O Ministério Público da Paraíba recomendou aos prefeitos, secretários de Administração e presidentes das Comissões Permanentes de Licitação dos Municípios de Santa Rita e Cruz do Espírito Santo que priorizem, nas aquisições públicas, produtos reciclados e recicláveis; bem como bens, serviços e obras que atendam a critérios de sustentabilidade ambiental previstos na Lei nº 12.305/2010 e da Lei nº 14.133/2021. A recomendação foi expedida pela 6ª promotora de Justiça de Santa Rita, Miriam Pereira Vasconcelos.

Para isso, os municípios deverão promover, no prazo máximo de 60 dias, a adequação dos procedimentos licitatórios e de contratação direta às diretrizes da Lei nº 14.133/2021, com a efetiva incorporação de critérios de sustentabilidade ambiental. Foi estabelecido prazo de 20 dias para que seja informado o acatamento da recomendação.

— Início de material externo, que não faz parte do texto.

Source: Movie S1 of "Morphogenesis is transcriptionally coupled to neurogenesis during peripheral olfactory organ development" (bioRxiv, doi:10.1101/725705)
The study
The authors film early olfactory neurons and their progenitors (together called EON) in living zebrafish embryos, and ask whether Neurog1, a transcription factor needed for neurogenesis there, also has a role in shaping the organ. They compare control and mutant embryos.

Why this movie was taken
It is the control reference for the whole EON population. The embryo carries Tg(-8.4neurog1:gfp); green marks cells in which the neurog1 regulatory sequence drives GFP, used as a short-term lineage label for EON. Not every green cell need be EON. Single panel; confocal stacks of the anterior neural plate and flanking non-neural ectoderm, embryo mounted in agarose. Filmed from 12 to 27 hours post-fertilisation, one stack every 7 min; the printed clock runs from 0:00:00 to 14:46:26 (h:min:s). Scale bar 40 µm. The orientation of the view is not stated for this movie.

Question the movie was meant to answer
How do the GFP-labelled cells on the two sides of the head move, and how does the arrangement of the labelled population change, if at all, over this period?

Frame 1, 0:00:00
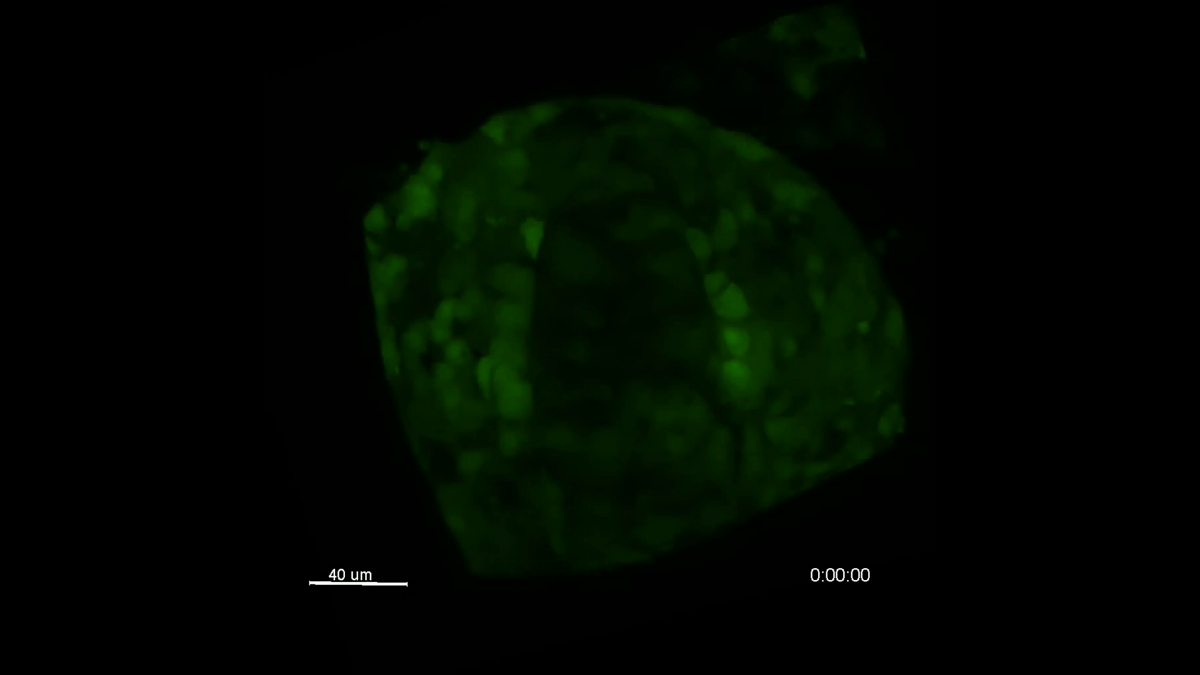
The zebrafish olfactory organs arise from bilateral placodal fields in the ectoderm bordering the anterior neural plate. Progenitors there switch on Neurog1, a bHLH transcription factor that commits them to a neuronal fate, and give rise to early olfactory neurons. In other work, these cells gather into compact placodes by moving, with neither division nor death needed for the final shape, and Cxcl12a/Cxcr4b signalling is required for them to coalesce [PMC5561127]. Because GFP outlasts the brief expression of neurog1, the reporter lets this control embryo show the normal path of the population, against which mutants can be judged.

At 12 hpf the progenitors are still spread out. Labelled cells form two elongated strips, each roughly 75-80 µm long and only one to a few cells wide, facing each other across a nearly unlabelled territory about 70 µm wide that is probably the anterior neural plate. Anterior lies toward the rounded front of the head. Many strip cells are rounded or polygonal and lie side by side, and neither side has yet formed a compact cluster. GFP is modest and uneven between neighbours, probably because cells began expressing the reporter at different times. EON need not yet be bright: some may lie unmarked beyond both ends of the strips. Scattered labelled cells farther out may be other neurog1 lineages, such as trigeminal precursors, or EON yet to join; only following them can tell. One frame cannot show movement.

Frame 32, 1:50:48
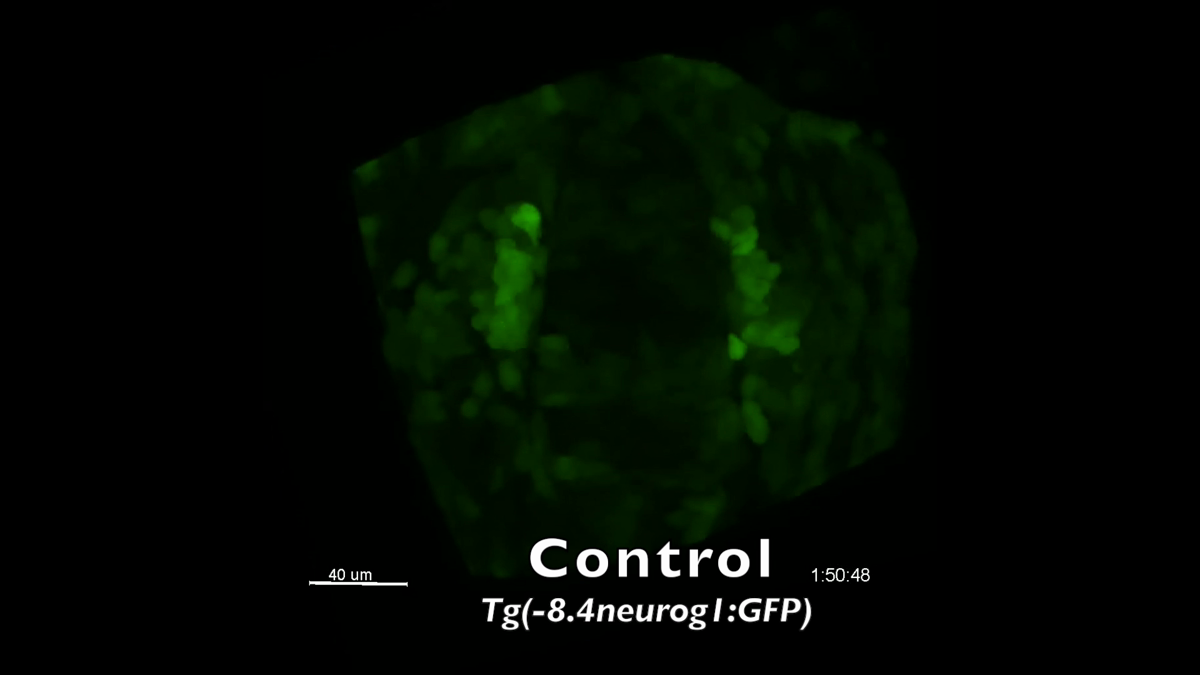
The placodal progenitors are beginning to condense on each side of the neural plate, and the early movement is greatest at the posterior end. The compact part of the left strip shortens from about 75 to 55-60 µm and thickens to several cells across, mostly because cells in its posterior half draw forward, while the anterior end, marked by an early bright cell, shifts less. The whole field, skin included, drifts forward by roughly 12-15 µm in the first 75 minutes or so, so only the difference between the two ends, on the order of 10 µm, can count as condensation. The right strip shortens less and becomes irregular, with cells bulging laterally and a few labelled cells lagging beyond its posterior end; one or more left cells lag in the same way.

The strips stay about 75 µm apart, so compaction runs along each strip and not toward the midline. This fits gathering by migration, with Cxcl12/Cxcr4 guidance a likely but untested contributor here.

GFP rises in both groups, probably as reporter accumulates in committed progenitors. Newly detectable cells could therefore account for some of the thickening. Faint, transversely elongated cells in the neural plate are probably not EON.

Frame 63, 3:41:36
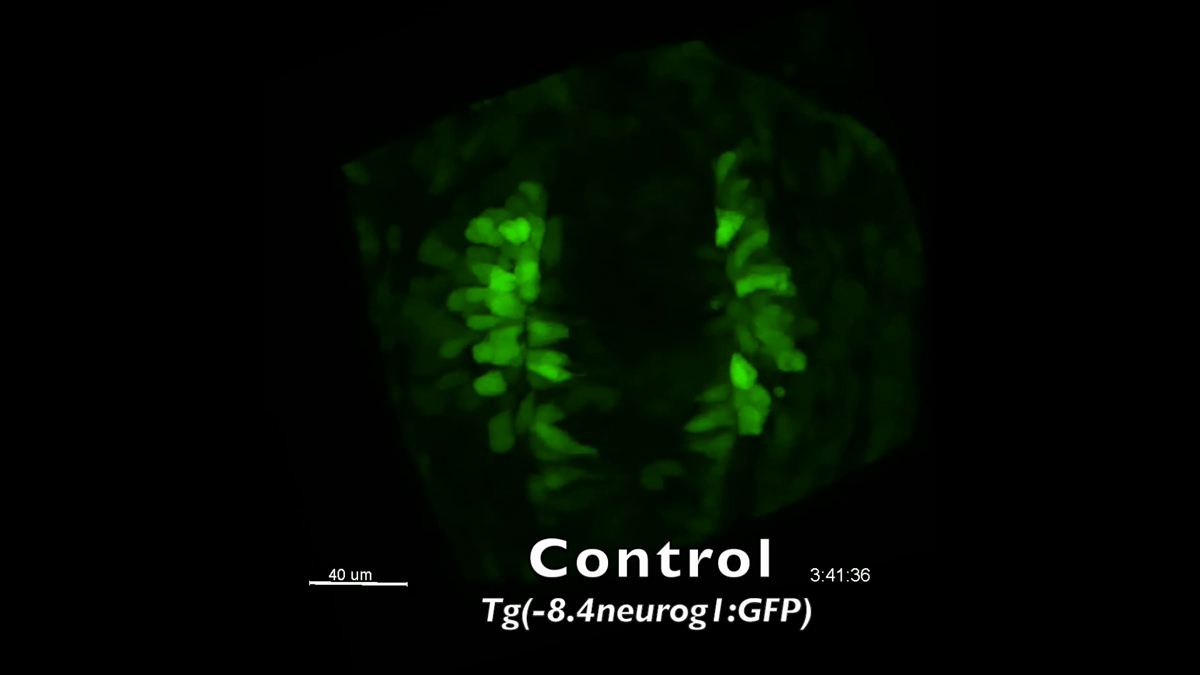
The placodal groups gain GFP and change shape, probably as more progenitors commit and become epithelial, and posterior cells keep drawing in even though neither group gets shorter. The left group loosens into separately visible cells and spans about 105-110 µm again, because dim cells beyond its ends brighten. One of these, a slender cell lying along the neural boundary behind the left group, advances about 14 µm toward it between 2:15 and 3:41 and becomes plumper, while the nearby skin hardly shifts. Posterior convergence therefore continues, hidden by the late onset of GFP. The left group also broadens laterally, where many cells now lie elongated across the strip. The right group stays long and irregular, and its posterior cells brighten almost in place. The bright cell near the anterior end of the left strip shifts little, and the strips remain about 75-80 µm apart. A small round body beside the right posterior cells could be a fragment of a dying cell.

A second population emerges medial to a sharp, dark boundary. The faint transverse cells in the neural territory brighten in place from soon after 2:00 and become wedge-shaped, broad at the boundary and tapering toward the midline. That is the shape expected of neuroepithelial cells with an apical process, so they are probably early forebrain neurons or their progenitors. No cell visibly crosses the boundary, which supports excluding them from EON.

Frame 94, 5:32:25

Na recomendação, é destacado que a Política Nacional de Resíduos Sólidos estabelece como objetivo a prioridade, nas aquisições e contratações governamentais, para produtos reciclados e recicláveis, bem como para bens, serviços e obras que considerem critérios compatíveis com padrões de consumo social e ambientalmente sustentáveis.

Além disso, a Nova Lei de Licitações e Contratos Administrativos incluiu o desenvolvimento nacional sustentável como princípio das contratações públicas; prevê a consideração de impactos ambientais no planejamento das contratações; e permite a exigência de requisitos de sustentabilidade nas especificações do objeto de contratação.

“A adoção de critérios de sustentabilidade nas contratações públicas contribui para a redução de impactos ambientais, a racionalização do uso de recursos naturais, o fortalecimento da economia circular e a inclusão socioeconômica de cooperativas de catadores de materiais recicláveis”, destaca a promotora.

Outras medidas recomendadas

Os municípios devem ainda elaborar e regulamentar, no prazo de 60 dias, normativo interno (decreto, instrução normativa ou equivalente,) disciplinando a política municipal de compras públicas sustentáveis, em consonância com a Política Nacional de Resíduos Sólidos e a Lei nº 14.133/2021. Além disso, devem promover a capacitação dos agentes públicos envolvidos no planejamento e condução das contratações, especialmente quanto à aplicação prática dos dispositivos da Lei nº 14.133/2021 relacionados à sustentabilidade.

Ainda foi recomendado que os municípios incluam, nos estudos técnicos preliminares termos de referência, a análise de impactos ambientais, a avaliação do ciclo de vida do objeto, e justificativa quanto à adoção de soluções mais sustentáveis.

Também devem prever, nos editais e contratos administrativos, sempre que tecnicamente viável, exigência de certificações ambientais ou comprovação de boas práticas sustentáveis, critérios de julgamento que considerem menor impacto ambiental, e obrigações contratuais relacionadas à logística reversa e destinação adequada de resíduos.